§ Directions for this task
Locate the word "oxidative" in the entries below, then gather every line that holds it.

*** Opening of Input data ***

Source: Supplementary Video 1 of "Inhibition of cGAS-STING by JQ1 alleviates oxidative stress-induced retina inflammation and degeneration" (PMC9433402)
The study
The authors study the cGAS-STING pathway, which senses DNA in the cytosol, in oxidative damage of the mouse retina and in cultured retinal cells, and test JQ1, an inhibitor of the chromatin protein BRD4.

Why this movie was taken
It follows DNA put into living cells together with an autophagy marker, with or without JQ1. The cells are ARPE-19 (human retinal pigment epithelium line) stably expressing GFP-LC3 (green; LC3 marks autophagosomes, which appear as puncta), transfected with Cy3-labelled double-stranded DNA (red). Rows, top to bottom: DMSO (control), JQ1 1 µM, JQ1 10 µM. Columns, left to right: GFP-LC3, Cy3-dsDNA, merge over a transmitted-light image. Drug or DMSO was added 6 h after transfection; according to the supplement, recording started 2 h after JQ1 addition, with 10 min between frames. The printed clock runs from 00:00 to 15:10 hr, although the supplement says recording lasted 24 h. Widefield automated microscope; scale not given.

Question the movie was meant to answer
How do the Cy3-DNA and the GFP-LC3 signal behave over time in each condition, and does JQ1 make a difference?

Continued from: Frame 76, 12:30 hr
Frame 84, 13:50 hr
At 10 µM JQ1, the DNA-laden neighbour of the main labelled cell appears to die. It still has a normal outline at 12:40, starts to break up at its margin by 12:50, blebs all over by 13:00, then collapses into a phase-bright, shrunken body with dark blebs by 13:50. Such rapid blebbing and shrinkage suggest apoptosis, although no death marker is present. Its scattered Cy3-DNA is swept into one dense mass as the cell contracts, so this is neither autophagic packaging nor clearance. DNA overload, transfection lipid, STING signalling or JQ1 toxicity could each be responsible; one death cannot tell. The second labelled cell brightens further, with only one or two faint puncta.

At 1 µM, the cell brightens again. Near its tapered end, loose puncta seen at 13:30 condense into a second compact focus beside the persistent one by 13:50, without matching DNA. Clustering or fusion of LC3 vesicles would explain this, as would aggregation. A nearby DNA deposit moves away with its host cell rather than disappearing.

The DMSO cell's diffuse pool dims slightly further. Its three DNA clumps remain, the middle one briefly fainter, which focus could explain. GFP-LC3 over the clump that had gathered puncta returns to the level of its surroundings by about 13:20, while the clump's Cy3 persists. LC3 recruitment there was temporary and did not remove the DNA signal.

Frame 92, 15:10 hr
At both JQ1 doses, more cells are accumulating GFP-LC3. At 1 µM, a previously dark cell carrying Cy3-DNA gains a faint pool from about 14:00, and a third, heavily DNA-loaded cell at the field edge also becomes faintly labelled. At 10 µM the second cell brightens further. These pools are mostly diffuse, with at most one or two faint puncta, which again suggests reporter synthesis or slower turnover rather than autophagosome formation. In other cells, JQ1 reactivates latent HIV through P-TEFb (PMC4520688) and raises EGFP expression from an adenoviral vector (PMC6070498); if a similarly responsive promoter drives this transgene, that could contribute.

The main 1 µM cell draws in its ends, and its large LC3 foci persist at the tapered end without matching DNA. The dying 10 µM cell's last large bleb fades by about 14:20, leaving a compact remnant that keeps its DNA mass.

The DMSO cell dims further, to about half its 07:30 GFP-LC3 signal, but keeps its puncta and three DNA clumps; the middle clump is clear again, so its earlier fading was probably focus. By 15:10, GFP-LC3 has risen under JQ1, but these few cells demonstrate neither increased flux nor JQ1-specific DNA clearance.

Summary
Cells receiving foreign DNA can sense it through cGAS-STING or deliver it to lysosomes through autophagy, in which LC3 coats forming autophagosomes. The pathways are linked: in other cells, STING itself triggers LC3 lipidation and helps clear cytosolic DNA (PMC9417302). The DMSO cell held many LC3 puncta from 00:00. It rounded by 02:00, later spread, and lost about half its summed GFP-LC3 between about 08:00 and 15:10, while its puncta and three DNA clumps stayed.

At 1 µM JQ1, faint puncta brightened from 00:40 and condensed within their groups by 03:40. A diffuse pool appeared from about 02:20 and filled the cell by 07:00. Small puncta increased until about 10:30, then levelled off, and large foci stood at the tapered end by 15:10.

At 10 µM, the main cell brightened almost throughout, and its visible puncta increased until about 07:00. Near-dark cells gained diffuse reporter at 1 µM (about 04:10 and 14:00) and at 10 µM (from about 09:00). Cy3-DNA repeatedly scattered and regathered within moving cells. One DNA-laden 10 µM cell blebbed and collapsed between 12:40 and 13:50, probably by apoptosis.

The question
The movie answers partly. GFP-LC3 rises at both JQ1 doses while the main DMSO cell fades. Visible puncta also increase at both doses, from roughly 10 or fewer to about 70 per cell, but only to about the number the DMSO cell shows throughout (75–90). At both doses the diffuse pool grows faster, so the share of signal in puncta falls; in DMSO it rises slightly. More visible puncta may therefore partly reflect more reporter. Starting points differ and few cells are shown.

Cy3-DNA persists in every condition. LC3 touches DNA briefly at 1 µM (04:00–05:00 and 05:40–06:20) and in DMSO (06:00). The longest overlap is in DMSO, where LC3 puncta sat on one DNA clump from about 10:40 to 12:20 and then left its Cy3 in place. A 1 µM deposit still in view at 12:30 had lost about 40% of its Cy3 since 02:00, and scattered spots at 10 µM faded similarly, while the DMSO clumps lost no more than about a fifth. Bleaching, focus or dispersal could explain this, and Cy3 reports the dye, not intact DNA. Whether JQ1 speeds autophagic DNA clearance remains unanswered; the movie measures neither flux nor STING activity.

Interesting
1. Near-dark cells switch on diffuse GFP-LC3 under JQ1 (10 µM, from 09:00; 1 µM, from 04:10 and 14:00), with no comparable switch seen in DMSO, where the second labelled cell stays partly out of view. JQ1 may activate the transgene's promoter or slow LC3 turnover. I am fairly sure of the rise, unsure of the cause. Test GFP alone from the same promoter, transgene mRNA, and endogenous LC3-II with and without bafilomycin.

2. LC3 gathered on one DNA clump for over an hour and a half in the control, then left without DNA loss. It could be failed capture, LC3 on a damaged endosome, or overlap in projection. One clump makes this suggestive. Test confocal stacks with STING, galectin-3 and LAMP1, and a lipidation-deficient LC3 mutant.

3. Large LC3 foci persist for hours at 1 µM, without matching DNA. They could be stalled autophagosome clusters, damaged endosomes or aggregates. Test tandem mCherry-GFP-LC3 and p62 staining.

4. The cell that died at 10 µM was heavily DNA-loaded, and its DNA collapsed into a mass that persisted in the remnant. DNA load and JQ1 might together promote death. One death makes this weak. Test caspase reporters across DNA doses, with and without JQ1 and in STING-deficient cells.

*** Close of Input data ***

§ Response
Source: Supplementary Video 1 of "Inhibition of cGAS-STING by JQ1 alleviates oxidative stress-induced retina inflammation and degeneration" (PMC9433402)
The authors study the cGAS-STING pathway, which senses DNA in the cytosol, in oxidative damage of the mouse retina and in cultured retinal cells, and test JQ1, an inhibitor of the chromatin protein BRD4.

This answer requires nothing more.